Mi estallido dejó aturdidos a Lívido y Pálido, pues casi nunca expreso mis opiniones sobre los asuntos serios. Me limito a vivir mi destino, que consiste en ser, hasta el día que me toque expirar, y sin dejar de reír ni por un momento, sierva del hombre.
Y continué. Tengo entendido que ya no tienen ni siquiera aspecto de judíos. Se han convertido en un montón de sucios campesinos que no tienen ni tiempo para leer.
Son nuestro pueblo, me acusó Pálido, dilatando las aletas de la nariz y apretando las mandíbulas. Y están siendo víctimas de durísimos ataques.
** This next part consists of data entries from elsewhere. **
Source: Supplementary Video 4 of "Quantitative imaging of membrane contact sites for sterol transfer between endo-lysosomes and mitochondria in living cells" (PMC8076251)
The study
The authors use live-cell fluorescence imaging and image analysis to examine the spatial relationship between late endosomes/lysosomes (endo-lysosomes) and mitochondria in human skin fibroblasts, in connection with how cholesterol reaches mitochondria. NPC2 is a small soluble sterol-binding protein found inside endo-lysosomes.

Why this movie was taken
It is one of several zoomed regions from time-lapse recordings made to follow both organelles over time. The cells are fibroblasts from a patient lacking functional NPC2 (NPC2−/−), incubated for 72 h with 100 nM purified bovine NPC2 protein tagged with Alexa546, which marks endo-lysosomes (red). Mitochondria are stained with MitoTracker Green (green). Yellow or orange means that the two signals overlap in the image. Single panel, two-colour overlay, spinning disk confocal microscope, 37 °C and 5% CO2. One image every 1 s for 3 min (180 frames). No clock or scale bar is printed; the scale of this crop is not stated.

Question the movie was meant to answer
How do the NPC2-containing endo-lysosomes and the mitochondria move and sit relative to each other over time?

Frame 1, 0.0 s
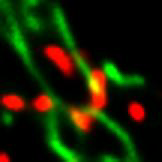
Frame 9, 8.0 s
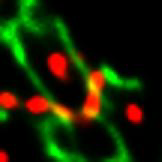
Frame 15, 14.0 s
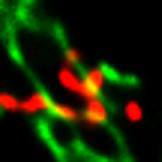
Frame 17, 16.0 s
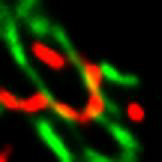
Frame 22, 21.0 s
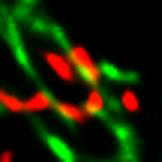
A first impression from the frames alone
Endo-lysosomes part where a mitochondrion crosses and become continuous when it leaves. Frames: the long NPC2 compartment narrows exactly where the MitoTracker tubule crosses and becomes two bodies at that point by 10 s. On the opposite tubule, two NPC2 bodies stay distinct while a mitochondrion runs between them (8-21 s), then form one continuous strand by 25 s, after the tubule has withdrawn. The two cases are mirror images. Known: in other cells mitochondrial contacts can regulate lysosome dynamics and untethering. Inference: a crossing mitochondrion may act as a constriction site or spacer that biases endo-lysosome splitting and joining, the reverse of the usual lysosome-marks-mitochondrial-fission idea. With only two cases, coincidence or stacking in depth is quite possible. The strand also pinches at 55 s with no strong mitochondrial crossing, so mitochondria are not required for narrowing.

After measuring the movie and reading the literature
Lysosome gap closes as a mitochondrion pulls away
At one site, two neighbouring lysosome-like compartments with a mitochondrion running through the gap became one continuous strand within about four seconds of the mitochondrion pulling away, but across six movies gaps closed no more reliably after a retreat than otherwise, and the claimed mirror-image cut by a crossing mitochondrion is not in the pixels.

The decisive test came out against the idea. Across this movie and five others, gaps between endo-lysosomes later closed at 3 of 19 sites where a mitochondrion had retreated, 28 of 139 where it stayed and 59 of 339 with none. That screen does recover the reader's clear event. Per frame the count leans the other way (16% against 9% and 8%), but on few independent sites, and longer-followed sites have more chances to join, so a weak effect is not excluded.

Of the two proposed mirror-image cases, one holds. The central compartment does form a waist at 9-12 s, but between mitochondria: the MitoTracker peak lies 9-11 pixels away on the upper body and a second tubule crosses the lower one. Red at the waist never reaches background and the waist widens again by 13-14 s, so this is reversible pinching. A later separation at 21-25 s is at another point, has only middling green, and flickers back.

On the left strand a dim gap with a mitochondrial tubule through it persists from 6 to 22 s, apart from bridging at 11 s. At 23 s the tubule has gone from the strand, its upper part shortened. Red in the gap rises from 129 to 247 by 26 s and stays high to 53 s, without a focus change. This is seen. Against a simple spacer, the gap was also bridged at 5 s, under the tubule; it pinched at 55 s without a crossing; and before retreat gap red rose, not fell, with mitochondrial signal (rho +0.60).

Necks in this movie are modestly greener than the compartments they join, and a carved control shows the measure works, but Videos 5 and 9 show the opposite and the other three are too sparse. Changes in green at a neck do not predict changes in red.

My inference is crowding: bodies packed beside tubules move into space that opens. Fusion, touching and stacking in depth cannot be told apart with a luminal dye, saturated display and one plane; cause is untested.

The paper already cites this movie for endosome fission coupled to mitochondrial dynamics. Figures 7-9 and S8 do not plot split or join sites. The nearest known result is that mitochondria mark 86 of 97 lysosome untethering events in HeLa cells, where parting accompanies mitochondrial release; the order here is reversed. What remains new is one event, of low interest unless volumetric data show an excess.

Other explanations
1. Coincidence of tip retraction and body contact, about 20%. For: joining is as common without retreat. Against: filling begins in the same second.
2. Mitochondrion as real spacer or constriction ring, about 8%. For: case 2 timing; neck enrichment in this movie; per-frame lean 16% vs 9% and, in this movie, 20% of 49 vs 10% of 641 in 5 s. Against: case 1 misses the crossing; bridging at 5 and 11 s; opposite sign in Videos 5 and 9; site counts equal.
3. Stacking in depth in a single plane, not excluded and overlapping with the others. The central body is crossed in yellow overlap at 0-6 s with little narrowing, and the paper says 2D contacts may lie above or below.
4. Contact-driven untethering by Fis1/Mid51/Rab7, about 5%. It predicts parting when the mitochondrion leaves; case 2 is the reverse.
5. Display limits: red saturates at 255, and images are deconvolved and JPEG-compressed, so a thin bridge or narrow gap may be hidden. Focus jump rejected.
6. An unlabelled ER or actin collar: untested.

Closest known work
PMC9437119 (passages opened; HeLa, 2022), nearest: mitochondria mark 88.7% of inter-lysosomal untethering events (86 of 97) against 27.7% expected, and mitochondrial release goes with lysosomes parting. Same: mitochondrial contact linked to lysosome separation, and tethering distinguished from fusion. Differs: here bodies join after the mitochondrion leaves; no spacer role in the passages read.
PMC8076251 (source, opened): says endosome fission is coupled to mitochondrial dynamics, from this movie; no joining after withdrawal.
PMC11245118 (opened in part): ER-associated actin marks endosome, lysosome and mitochondrial fission sites. Same: another structure marks the neck. Differs: ER and actin.
PMC9274145 (search opening only): ER contact sets endosome bud fission.
PMC8429648 (search opening only): lysosomes at mitochondrial division sites, the opposite direction.
Left as new: one event of joining after retreat, without a rule.

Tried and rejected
Focus jump at 22-23 s: rejected. Repeated frames: none found. Case 1 as fission at a crossing: rejected. First retreat screen (3 of 19 retreat, 18 of 141 stay) used a criterion too early for slow filling and scored case 2 as not joined; its planted control was caught in 68% of retreat neck-frames; replaced by a later window, which catches case 2. The criterion was changed after seeing this, so it favours the reader. Both screens look at a fixed pixel, so moving gaps can be missed or falsely joined. The coupling test in a check had no planted control. Shortest-path routing in case 2 jumped between structures in some frames, so a column-wise kymograph was used.

No es momento para criticarlos.
Yo había vuelto a mi bordado. Solté un suspiro. Ahora mi aguja estaba clavada en unas nubes de color gris perla, nubes de última hora de la tarde. Lo único que trato de decir es que los judíos no deben preocuparse por la geografía, sino por la historia. No deberían ocupar un espacio, sino perpetuarse en el tiempo.
Me miraron con expresiones tan llenas de dolor, que decidí no olvidar los demás aspectos de la cuestión. Probablemente, dije, Cristo tuvo todos esos problemas porque sabía que conquistaría el mundo entero, pero se había olvidado de Jerusalén.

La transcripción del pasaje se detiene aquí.